ただ阪神電鉄は阪神間の北側に聳えている国立公園・六甲山系に広大な土地を保有している。この含み益活用は決して目先の効いたものではなく、バブルにもまみれなかった。阪神電鉄は泥臭いというのか、抵抗した形跡もないまま村上に完敗した。もたもたしているというのか、それが阪神らしい企業風土だが、その良さも確かにあった。

関西地域に存在する大手私鉄(近鉄・阪急・阪神・南海・京阪)は一つの地域に密集する電鉄数としては世界一と言われた。その中で、地価の高い阪神間の資産もあり最も歴史のある阪神電鉄職員は戦前はこれ等の私鉄の中で最高に良い給料を貰っていた。だから、阪急の帽子を被り南海の制服を着て阪神のサラリーを貰うのが最高と言われていた。
阪急電鉄は、短い路線の宝塚線などの急行は鈍行のため「ケチ急」とか「半急」ではないかと皮肉を言われたが、京都・神戸の本線は快適な特急もあるなど抜け目がない。

よく言えばおっとりした阪神、ぱっとしない株価は2300円程度と多年に亘り低迷していた。私も過去50年間、阪急電鉄山手の雲雀丘に住んでおりながら、この阪神株を安いな、買うかな、だが魅力がないな、といつも心が動いては買うことをしなかった一人である。

私の友人は先代からの大株主、また一人は関連企業トップだが我々はその泥臭いが、ひっそりと持ち場を守り伝統を守って生きてきた堅実老舗阪神を愛してきた。地元ではそれなりに愛着を持たれた会社である。

そのような阪神グループに金権主義の村上が目をつけたのは金だけの目的では正解であり脱帽する。然しドングリ眼村上は市場経済のやり方でこの伝来の企業をぶっ壊してしまった。

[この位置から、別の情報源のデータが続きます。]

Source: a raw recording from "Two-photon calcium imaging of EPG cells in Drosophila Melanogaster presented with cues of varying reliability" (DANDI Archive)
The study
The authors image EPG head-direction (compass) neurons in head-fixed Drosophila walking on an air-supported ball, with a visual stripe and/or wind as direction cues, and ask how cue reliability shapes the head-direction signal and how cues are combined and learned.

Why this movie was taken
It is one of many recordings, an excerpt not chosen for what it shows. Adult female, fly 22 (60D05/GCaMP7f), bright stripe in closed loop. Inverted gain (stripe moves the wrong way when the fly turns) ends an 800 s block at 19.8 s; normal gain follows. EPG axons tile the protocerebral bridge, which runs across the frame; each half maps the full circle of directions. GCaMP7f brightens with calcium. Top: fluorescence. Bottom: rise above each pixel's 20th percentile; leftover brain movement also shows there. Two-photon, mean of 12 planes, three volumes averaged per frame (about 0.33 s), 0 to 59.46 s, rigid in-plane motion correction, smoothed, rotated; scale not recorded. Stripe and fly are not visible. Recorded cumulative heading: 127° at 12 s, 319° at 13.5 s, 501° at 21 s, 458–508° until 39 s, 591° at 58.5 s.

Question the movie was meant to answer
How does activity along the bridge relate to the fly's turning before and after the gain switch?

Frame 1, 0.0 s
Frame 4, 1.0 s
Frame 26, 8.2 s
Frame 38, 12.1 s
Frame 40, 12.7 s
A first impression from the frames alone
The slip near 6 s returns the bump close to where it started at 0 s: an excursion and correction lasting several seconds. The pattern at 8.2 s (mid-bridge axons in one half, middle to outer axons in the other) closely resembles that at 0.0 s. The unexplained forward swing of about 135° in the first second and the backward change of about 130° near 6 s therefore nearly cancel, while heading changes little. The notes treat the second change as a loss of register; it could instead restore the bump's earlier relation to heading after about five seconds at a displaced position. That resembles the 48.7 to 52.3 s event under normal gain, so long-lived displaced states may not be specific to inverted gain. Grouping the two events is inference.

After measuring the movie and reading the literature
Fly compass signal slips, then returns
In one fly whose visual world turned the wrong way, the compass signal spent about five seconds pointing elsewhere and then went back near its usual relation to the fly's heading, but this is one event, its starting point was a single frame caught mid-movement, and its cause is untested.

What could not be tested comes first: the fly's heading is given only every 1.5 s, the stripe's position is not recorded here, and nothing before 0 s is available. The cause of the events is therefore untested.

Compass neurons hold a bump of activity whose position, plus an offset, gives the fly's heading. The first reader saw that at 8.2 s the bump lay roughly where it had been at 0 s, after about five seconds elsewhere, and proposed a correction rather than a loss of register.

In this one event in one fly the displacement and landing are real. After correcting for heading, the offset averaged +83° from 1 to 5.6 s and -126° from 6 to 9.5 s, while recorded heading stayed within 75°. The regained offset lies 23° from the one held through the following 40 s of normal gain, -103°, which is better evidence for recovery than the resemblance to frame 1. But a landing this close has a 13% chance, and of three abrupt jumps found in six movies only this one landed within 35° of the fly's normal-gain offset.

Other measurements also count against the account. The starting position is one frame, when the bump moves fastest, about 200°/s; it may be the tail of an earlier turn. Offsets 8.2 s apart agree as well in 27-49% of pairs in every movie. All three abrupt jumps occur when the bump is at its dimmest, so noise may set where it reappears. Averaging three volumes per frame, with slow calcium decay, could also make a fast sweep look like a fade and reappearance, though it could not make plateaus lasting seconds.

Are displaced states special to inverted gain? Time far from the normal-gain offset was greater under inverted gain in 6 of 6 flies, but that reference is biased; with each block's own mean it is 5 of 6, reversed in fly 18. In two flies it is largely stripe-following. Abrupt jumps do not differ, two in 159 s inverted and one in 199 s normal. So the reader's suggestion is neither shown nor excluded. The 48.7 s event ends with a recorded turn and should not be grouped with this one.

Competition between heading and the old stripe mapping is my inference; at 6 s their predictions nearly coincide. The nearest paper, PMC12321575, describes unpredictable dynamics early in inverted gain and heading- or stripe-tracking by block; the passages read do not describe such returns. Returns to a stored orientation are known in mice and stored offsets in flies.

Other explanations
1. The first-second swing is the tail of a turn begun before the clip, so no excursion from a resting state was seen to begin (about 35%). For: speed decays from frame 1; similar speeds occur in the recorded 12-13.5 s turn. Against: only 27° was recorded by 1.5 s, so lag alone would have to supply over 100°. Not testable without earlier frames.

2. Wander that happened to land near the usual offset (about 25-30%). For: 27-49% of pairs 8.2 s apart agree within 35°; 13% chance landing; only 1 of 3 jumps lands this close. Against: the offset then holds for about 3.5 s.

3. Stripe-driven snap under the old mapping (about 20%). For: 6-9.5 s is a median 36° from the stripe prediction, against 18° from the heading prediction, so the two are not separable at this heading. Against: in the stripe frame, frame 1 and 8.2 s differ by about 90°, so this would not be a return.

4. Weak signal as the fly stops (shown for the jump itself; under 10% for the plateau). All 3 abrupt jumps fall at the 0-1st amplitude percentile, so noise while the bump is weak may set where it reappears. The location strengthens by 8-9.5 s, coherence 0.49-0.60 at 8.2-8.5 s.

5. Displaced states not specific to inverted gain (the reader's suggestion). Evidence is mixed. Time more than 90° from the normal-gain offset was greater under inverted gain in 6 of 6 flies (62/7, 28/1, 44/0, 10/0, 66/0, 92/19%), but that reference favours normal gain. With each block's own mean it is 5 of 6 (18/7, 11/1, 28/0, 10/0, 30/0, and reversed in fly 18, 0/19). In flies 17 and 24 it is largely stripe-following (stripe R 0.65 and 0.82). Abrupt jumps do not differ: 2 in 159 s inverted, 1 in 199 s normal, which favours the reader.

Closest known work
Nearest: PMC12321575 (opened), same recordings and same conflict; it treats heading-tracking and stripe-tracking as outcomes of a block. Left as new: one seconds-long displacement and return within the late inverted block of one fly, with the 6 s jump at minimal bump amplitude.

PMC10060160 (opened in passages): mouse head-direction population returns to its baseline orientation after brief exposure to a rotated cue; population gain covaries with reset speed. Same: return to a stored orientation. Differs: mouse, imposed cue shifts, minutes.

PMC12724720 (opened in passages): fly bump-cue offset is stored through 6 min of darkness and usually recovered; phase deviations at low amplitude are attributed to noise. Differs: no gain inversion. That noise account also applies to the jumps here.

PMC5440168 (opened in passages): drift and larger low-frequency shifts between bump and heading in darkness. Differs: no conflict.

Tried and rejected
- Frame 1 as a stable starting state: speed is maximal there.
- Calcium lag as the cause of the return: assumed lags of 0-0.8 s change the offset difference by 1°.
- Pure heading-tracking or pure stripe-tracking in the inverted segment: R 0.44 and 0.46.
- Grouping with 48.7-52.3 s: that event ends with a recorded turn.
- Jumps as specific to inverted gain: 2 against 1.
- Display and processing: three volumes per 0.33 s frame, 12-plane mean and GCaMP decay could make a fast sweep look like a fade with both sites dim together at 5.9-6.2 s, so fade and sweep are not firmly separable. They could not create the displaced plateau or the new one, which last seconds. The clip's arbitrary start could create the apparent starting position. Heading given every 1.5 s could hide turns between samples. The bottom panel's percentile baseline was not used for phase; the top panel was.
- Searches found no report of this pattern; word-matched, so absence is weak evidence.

それなりに維持してきた伝来の企業職員気質、阪神電鉄とか阪神デパートの庶民的な気楽さ、その中から発生した阪神タイガーズファン、六甲降ろしの応援歌の発生した風土の阪神電鉄だが、日本人の心の中に米国式経済で、ギョロメ村上が利益だけの目的で手を突っ込み破壊してしまった。こんな手法の経済では日本全体、日本の企業風土、日本人らしい感性、伝統情緒がマネーで壊されてしまう。こんな経済は御免蒙りたい。